*** Begin section ***

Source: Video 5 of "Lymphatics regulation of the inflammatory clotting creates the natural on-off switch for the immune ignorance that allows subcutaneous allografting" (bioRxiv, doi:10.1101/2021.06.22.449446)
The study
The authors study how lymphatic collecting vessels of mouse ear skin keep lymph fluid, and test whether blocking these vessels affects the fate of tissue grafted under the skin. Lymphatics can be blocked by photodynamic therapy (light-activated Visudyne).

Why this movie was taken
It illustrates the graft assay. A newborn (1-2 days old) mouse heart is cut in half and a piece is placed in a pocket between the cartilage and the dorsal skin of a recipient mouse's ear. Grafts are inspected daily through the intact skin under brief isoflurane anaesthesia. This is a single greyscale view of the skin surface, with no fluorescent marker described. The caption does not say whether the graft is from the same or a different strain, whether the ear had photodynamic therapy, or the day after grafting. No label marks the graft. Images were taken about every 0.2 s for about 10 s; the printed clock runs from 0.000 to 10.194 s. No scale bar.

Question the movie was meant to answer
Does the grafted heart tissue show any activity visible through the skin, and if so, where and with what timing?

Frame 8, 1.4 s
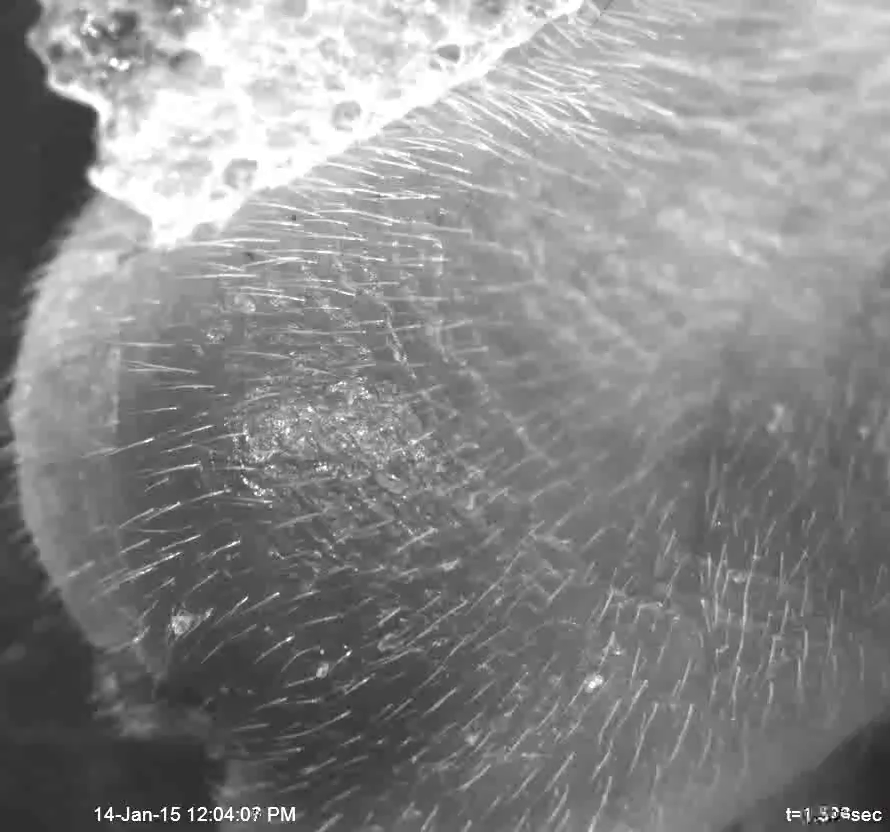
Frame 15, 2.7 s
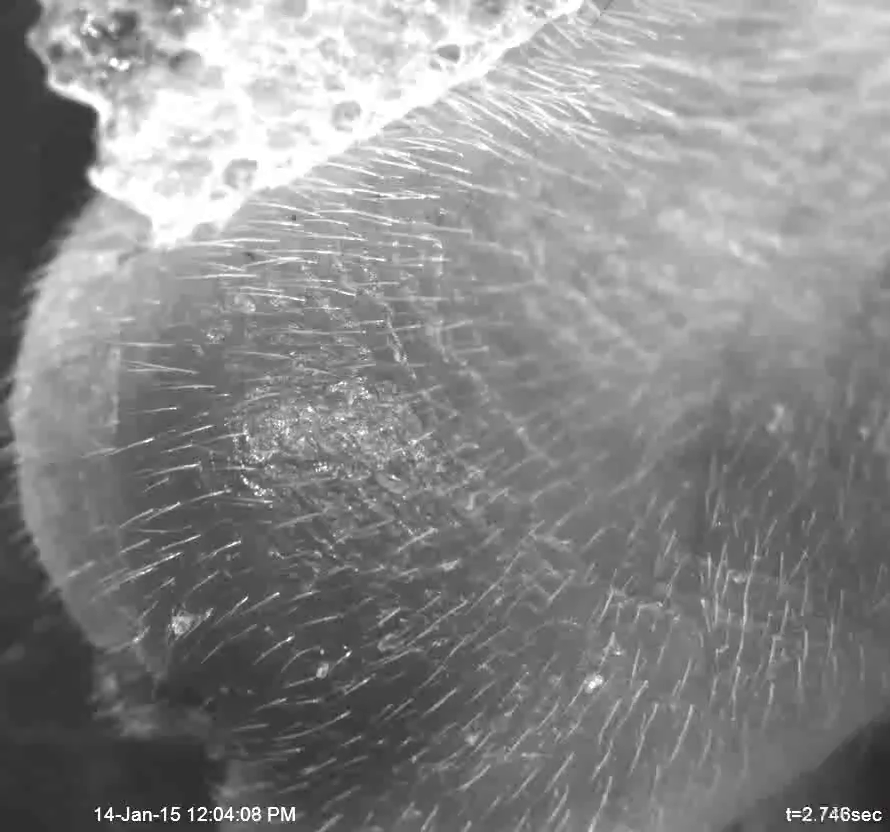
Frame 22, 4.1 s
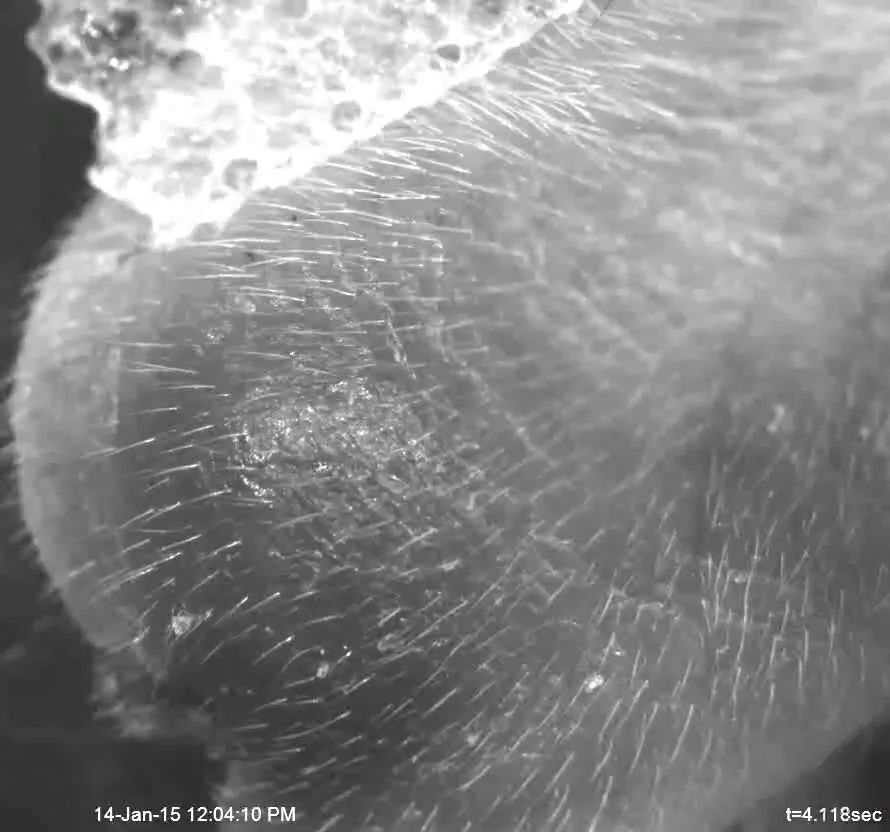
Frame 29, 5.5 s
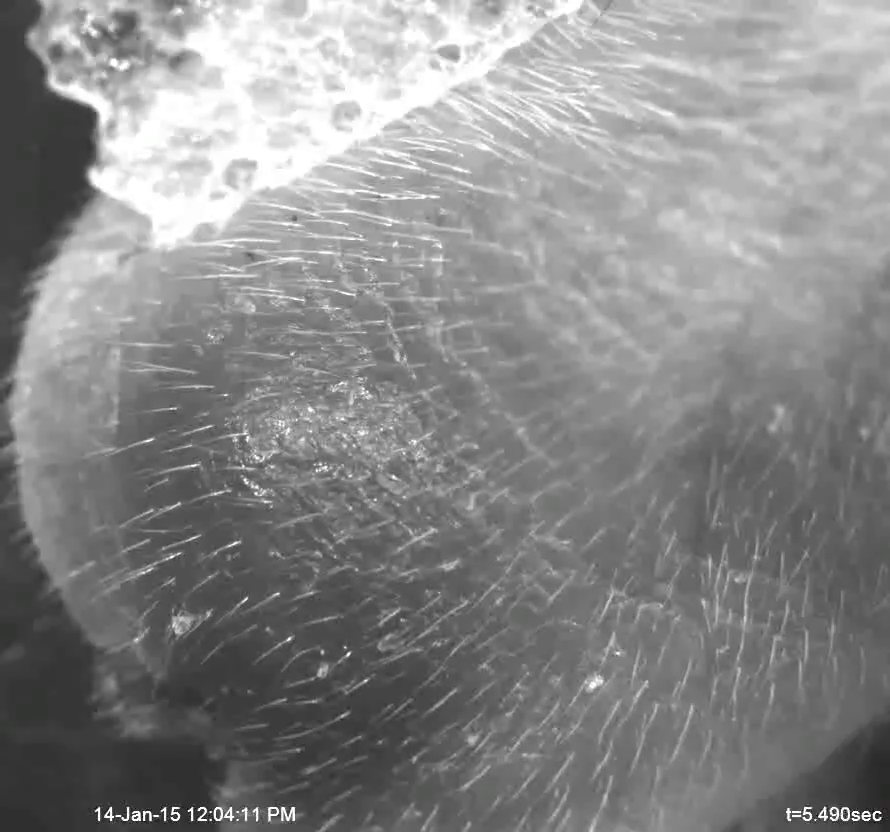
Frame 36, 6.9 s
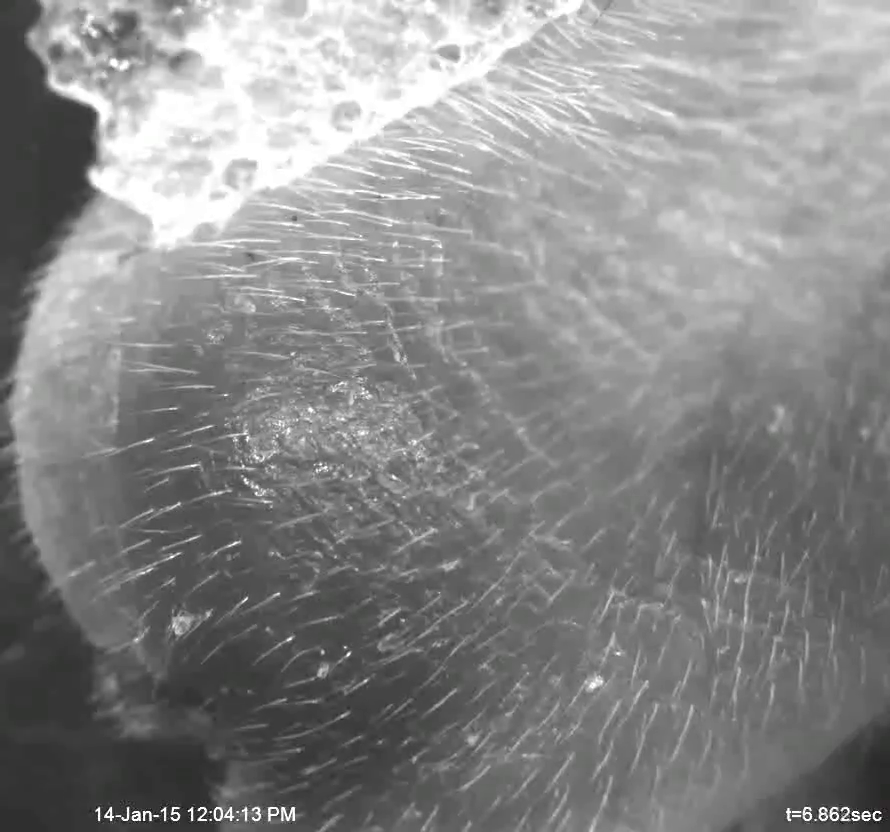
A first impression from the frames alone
A patch of ear skin is pinched together rhythmically, as a living heart graft beneath it would do. The notes record nine brief, reversible twitches (about 0.8, 2.0, 2.9, 4.1, 5.1, 6.3, 7.3, 8.4 and 9.4 s). In the clearer ones the patch and neighbouring hairs move toward each other, while the ear base and margin make no matching jump. Convergence of opposite sides points to shortening under the dermis rather than transport of the whole ear. Heart muscle can beat without nerves, so surviving, coupled cardiomyocytes are the simplest source. The movement is at most about a fifth of a hair's width and is not evident by eye in the contact sheets, so it needs independent measurement.

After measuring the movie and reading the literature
Heart graft beats visibly under ear skin
In one ten-second movie, a small area of mouse ear skin over a reported newborn heart graft is drawn inward and slightly twisted nine times, about once every 1.08 seconds, which fits the authors' own caption that the graft is beating.

What cannot be tested comes first. The movie has no host ECG, breathing record, sham ear or graft marker, and none of the four other movies shows a graft. The motion is therefore measured; its cause is inferred, with help from the authors' caption.

The twitching itself is real. After slow drift is removed, the scaly patch and the hairs toward the ear margin move relative to each other once every 1.08 s, about 56 times a minute, by two methods. Blind peak picking recovered eight of the nine listed twitches by one method and seven by the other. Motion is about 0.1-0.2 px per region and lasts roughly one frame.

The rhythm is confined to three spots: the patch, the margin hairs and an area lower on the ear. In nine of nine events the area as a whole converges, and it also rotates counter-clockwise. This held in smaller and larger windows, in a separate block-tracking method, and when the beat phase was chosen in the first half of the movie and tested in the second. Four control windows elsewhere on the ear showed neither. The first reader's 'pinch' is thus right but incomplete. Hairs stand above the skin, so bending could tilt them; shortening beneath is not directly seen.

Some results are weaker. The lower area barely moved in three of nine events, and the skin between the areas hardly moved. Brightness was rhythmic only in the patch. The ear base is a noisy control: an artificial 0.2 px beat was recovered there far less cleanly than elsewhere.

The best explanation is a beating heart graft, at about 95%. The main rival is host breathing: 56 per minute lies between rates used elsewhere for deep and light isoflurane anaesthesia in mice, so rate alone proves nothing. Local, opposed motion argues against it. A host pulse, or a faster graft, could appear as 0.93 Hz at five frames a second; the narrow transient makes this unlikely.

None of this is a discovery. The caption already says the movie shows regular contraction of cardiac muscle, Methods describe daily heartbeat checks, and Figure 10 scores survival by contraction. The ear model is credited to a 1963 paper that I could not open. What I did not find in print is a rate, amplitude or displacement map. These are modest additions from one compressed clip of one animal; faster film with a host ECG and a sham ear would be needed to go further.

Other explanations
1. Host breathing, about 3%. For: 56/min lies between breathing rates set elsewhere for deep (40-45/min) and light (80-90/min) isoflurane anaesthesia in mice (PMC10769950); the base is a noisy control. Against: breathing should carry the ear together, but motion is local and opposed, and four control windows show no convergence. Not directly tested: no breathing trace.
2. Host pulse aliased by 5.1 frames/s, about 1%. For: true rates near 4.2 or 6.0 Hz would appear at 0.93 Hz (arithmetic). Against: the transient would then last only some 30-45 ms (inference), and a pulse would not be expected to draw three areas inward.
3. The graft beating faster and aliased, about 1%. Same argument; faster film would decide.
4. Compression or drift artefact, under 1%. Slow drift was removed; the pattern is confined to one area, repeats in both halves and is found by two estimators. A two-frame alternation in upper hairs (2.5 Hz) may be such an artefact and was not used.

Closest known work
Nearest paper opened: the source preprint 10.1101/2021.06.22.449446 (opened), same movie and same claim; left as new are only a rate, amplitudes and a displacement map. Fulmer et al. 1963, 'Transplantation of cardiac tissue into the mouse ear', cited there as the model: not opened, not found in the open collection; by title the same assay. PMC10769950 (opened at passages): isoflurane breathing rates in mice, used for the rival only. PMC5968092 (abstract opening only): islets in the mouse ear, same site, no beating tissue. PMC6224482 (abstract opening only): motion tracking of contracting hearts, similar measurement, different setting.

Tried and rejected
Whole-frame difference did not isolate beats. Brightness: rhythmic in the patch only, not a general beat signal (an earlier attempt failed). Ear base: no 0.93 Hz periodicity (R2 0.03-0.11), mainly slow motion near 0.2-0.5 Hz. The 2.5 Hz alternation in upper hairs sits at the sampling limit and was not used. Beat-to-beat strength varies but compression and 5 frames/s make it unreadable; propagation was not attempted for the same reason. Eight literature searches on ear and cardiac grafts, lymphatic PDT and graft motion found no closer open paper than the preprint.

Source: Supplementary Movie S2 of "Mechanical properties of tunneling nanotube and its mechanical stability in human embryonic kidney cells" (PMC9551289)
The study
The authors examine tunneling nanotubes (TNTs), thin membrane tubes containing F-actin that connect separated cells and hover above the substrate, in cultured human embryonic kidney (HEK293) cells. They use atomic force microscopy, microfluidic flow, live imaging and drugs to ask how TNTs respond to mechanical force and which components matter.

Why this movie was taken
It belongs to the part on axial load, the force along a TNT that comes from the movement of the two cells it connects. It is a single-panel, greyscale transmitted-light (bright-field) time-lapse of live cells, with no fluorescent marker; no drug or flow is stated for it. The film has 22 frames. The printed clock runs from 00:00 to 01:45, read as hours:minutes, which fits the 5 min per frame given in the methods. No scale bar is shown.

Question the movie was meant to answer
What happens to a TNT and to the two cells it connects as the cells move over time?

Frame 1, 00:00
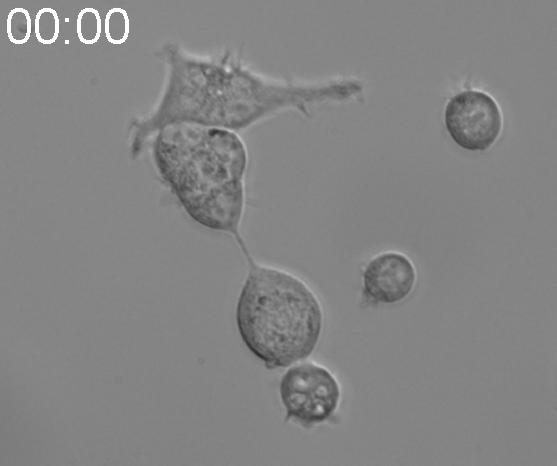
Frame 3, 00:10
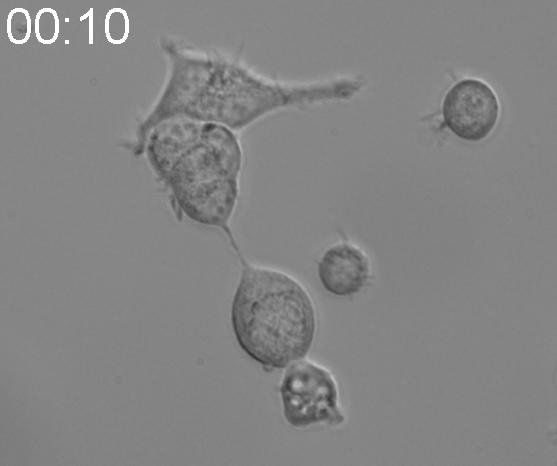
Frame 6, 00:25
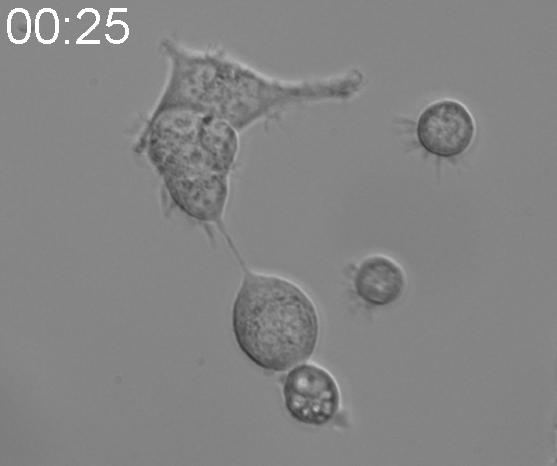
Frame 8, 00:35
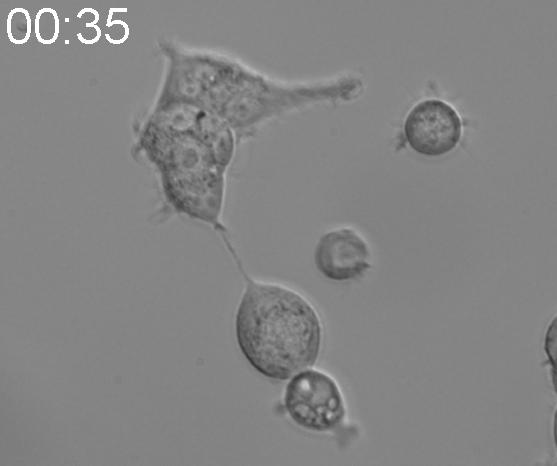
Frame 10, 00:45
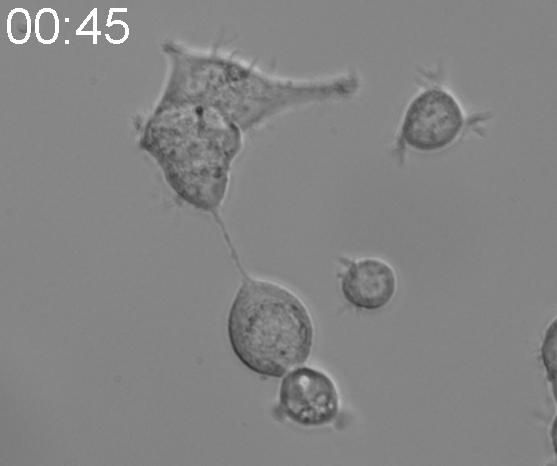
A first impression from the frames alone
One TNT lengthens about 2.5-fold in 105 min without breaking, sagging for long or losing either anchor. Seen: the free span grows from about half a cell diameter to well over one diameter, in steps, staying nearly straight and becoming faint, while neither anchor collapses into a long cone. Established: pure elastic stretch of an actin-filled tube to this strain is unlikely, whereas membrane tethers lengthen by drawing lipid from cell reservoirs. Inference: the tube is fed with membrane, and its actin core must slide, grow or become discontinuous to keep pace. The background asks about axial load but does not say that a tube tolerates this much extension.

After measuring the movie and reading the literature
A cell-to-cell nanotube more than doubles without breaking
In one filmed pair of kidney cells drifting apart for 105 minutes, the thin tube joining them grew about 2.2- to 2.4-fold while staying straight and attached, which is the slow, tolerated stretching that the source paper already describes.

A thin tube joins the pointed end of an upper cell cluster to a lower cell. The mechanism of its lengthening cannot be tested here: the film has no actin or membrane label. What can be measured is one tube in one movie.

As the upper cells draw back over 105 minutes, the tube lengthens from about 42 to 104 pixels. Averaging three frames at each end gives 2.38-fold (2.14-2.68 with generous anchor error). A second estimate, sharing the upper anchor, gives 2.16-fold; a looser automatic measure of about 3 is biased at short lengths. Both ends stay attached in 22 of 22 frames and the bow never exceeds 0.8 pixel. The observation stands, with corrections. Length rises in 16 of 21 intervals, most changes lying near anchor error, so 'in steps' is weak; the one jump coincides with loss of a ruffle at the upper anchor. Fading partly reverses late and partly follows focus, and width is below resolution.

One natural mark helps. A dark node lies at 0.397 +/- 0.022 of the length in frames 9-22. Searched freely, it is the strongest mark in 11 of 14 frames and second in the other 3; random shifting never matched its steadiness. Both sides lengthen, which excludes payout from one cell if the node is fixed in the tube, but not uniform stretching. Other marks kept no steady place, so a two-mark strain test failed. The node makes replacement after frame 9 unlikely and leaves a midbody possible.

The source paper supplies most of the answer. It cites this movie for force from cell dislodgement. Tubes lengthening at 0.35 um/min persist while those at 0.95 break, and F-actin moves at 0.26 um/min. Cytochalasin D slows F-actin flow and the elongation of stable tubes; cholesterol extraction does not significantly slow elongation. That favours actin growth over membrane supply as the limit. With plausible pixel sizes, not stated in the movie, this tube grows at about 0.10-0.21 um/min, within the tolerated range (inference). Falling cavin-1 with steady WGA signal is compatible with rising tension without loss of membrane.

The other movie shows about 9% lengthening in 25 minutes; a supplementary figure shows a tube that breaks. Elsewhere, tubes between migrating mesothelioma cells stretch, thin and break, and reviews describe dislodgement as a standard route.

The finding is real but ordinary: elongation is what the film was made to show. Only this tube's fold-change and the steady node are unreported there, from one tube and one mark. Several marks with actin and membrane labels would settle the mechanism.

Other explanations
1. Uniform stretching and thinning of a fixed tube (18%). For: proportional node position; contrast falls about 35%; the paper finds less cavin-1 in longer tubes, read as higher tension. Against: 2.4x strain of an actin bundle without sliding or growth is implausible (established knowledge); WGA membrane signal does not fall with length (Supplementary Figure S1B); even constant-volume thinning needs more membrane area (geometry).
2. Post-mitotic bridge with a midbody rather than a TNT (10%; about identity, may overlap). For: one persistent dark node. Against: no division filmed; authors call it dislodgement; node off-centre. No tubulin label here; the paper's HEK293 TNTs lack microtubules in Figure S3A, but those are other tubes.
3. Broken and replaced between frames (3%). Against: node persistence in 14 of 14 late frames and smooth length.
4. Hidden tube exposed as cell ends round up (5% as main cause, contributes to the frame 9-10 jump). Against: the upper pole retreats about 48 px over the film and the node recedes from both anchors.
5. Drift, focus or display (<2% for length; focus contributes to fading).
6. The node is moving cargo, not fixed (not excluded by one mark; its steady fraction in 14 of 14 late frames makes it less likely). If so, the one-ended exclusion falls.

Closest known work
Nearest: PMC9551289 (source, opened). Same movie and cells; slow elongation tolerated, F-actin growth rate-limiting, tension inferred to rise with length. Left as new: only the fold-change of this one tube and the node at a constant fraction.
PMC9030013 (opened): TNTs between migrating mesothelioma cells stretch as cells move apart, thin progressively and finally break. Same: migration-driven stretching. Differs: cell type, fibres, breakage.
PMC7956326 (review, opened): dislodgement model; average survival of a few to tens of minutes; passive formation possible.
PMC13237313 (review, opened): dislodgement as one of two formation modes.
PMC9806176 (opened): optical tweezers pull TNTs sideways; not axial elongation.
PMC10711657 (opened): TNTs formed by outward actin polymerization, with dislodgement deliberately excluded.

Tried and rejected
Path-tracing segmentation leaked into the smooth lower cone; its lengths were discarded. Side-halo length kept only as an upper limit. Width unmeasurable at the blur limit. Other dark marks in the lower half, at fractions 0.56-0.88, kept no steady place, so the two-mark strain test failed; they outshine the node in frames 15, 16 and 22. Node width along the tube too noisy to test stretching. Node position in frames 1-8 is looser (0.33-0.50) and was left out of the slope.

*** End section ***

ASSIGNMENT - Select from the material above each line in which the string "Lymphatics" appears, and list those lines.

SOLUTION TO THIS EXERCISE -
Source: Video 5 of "Lymphatics regulation of the inflammatory clotting creates the natural on-off switch for the immune ignorance that allows subcutaneous allografting" (bioRxiv, doi:10.1101/2021.06.22.449446)
The authors study how lymphatic collecting vessels of mouse ear skin keep lymph fluid, and test whether blocking these vessels affects the fate of tissue grafted under the skin. Lymphatics can be blocked by photodynamic therapy (light-activated Visudyne).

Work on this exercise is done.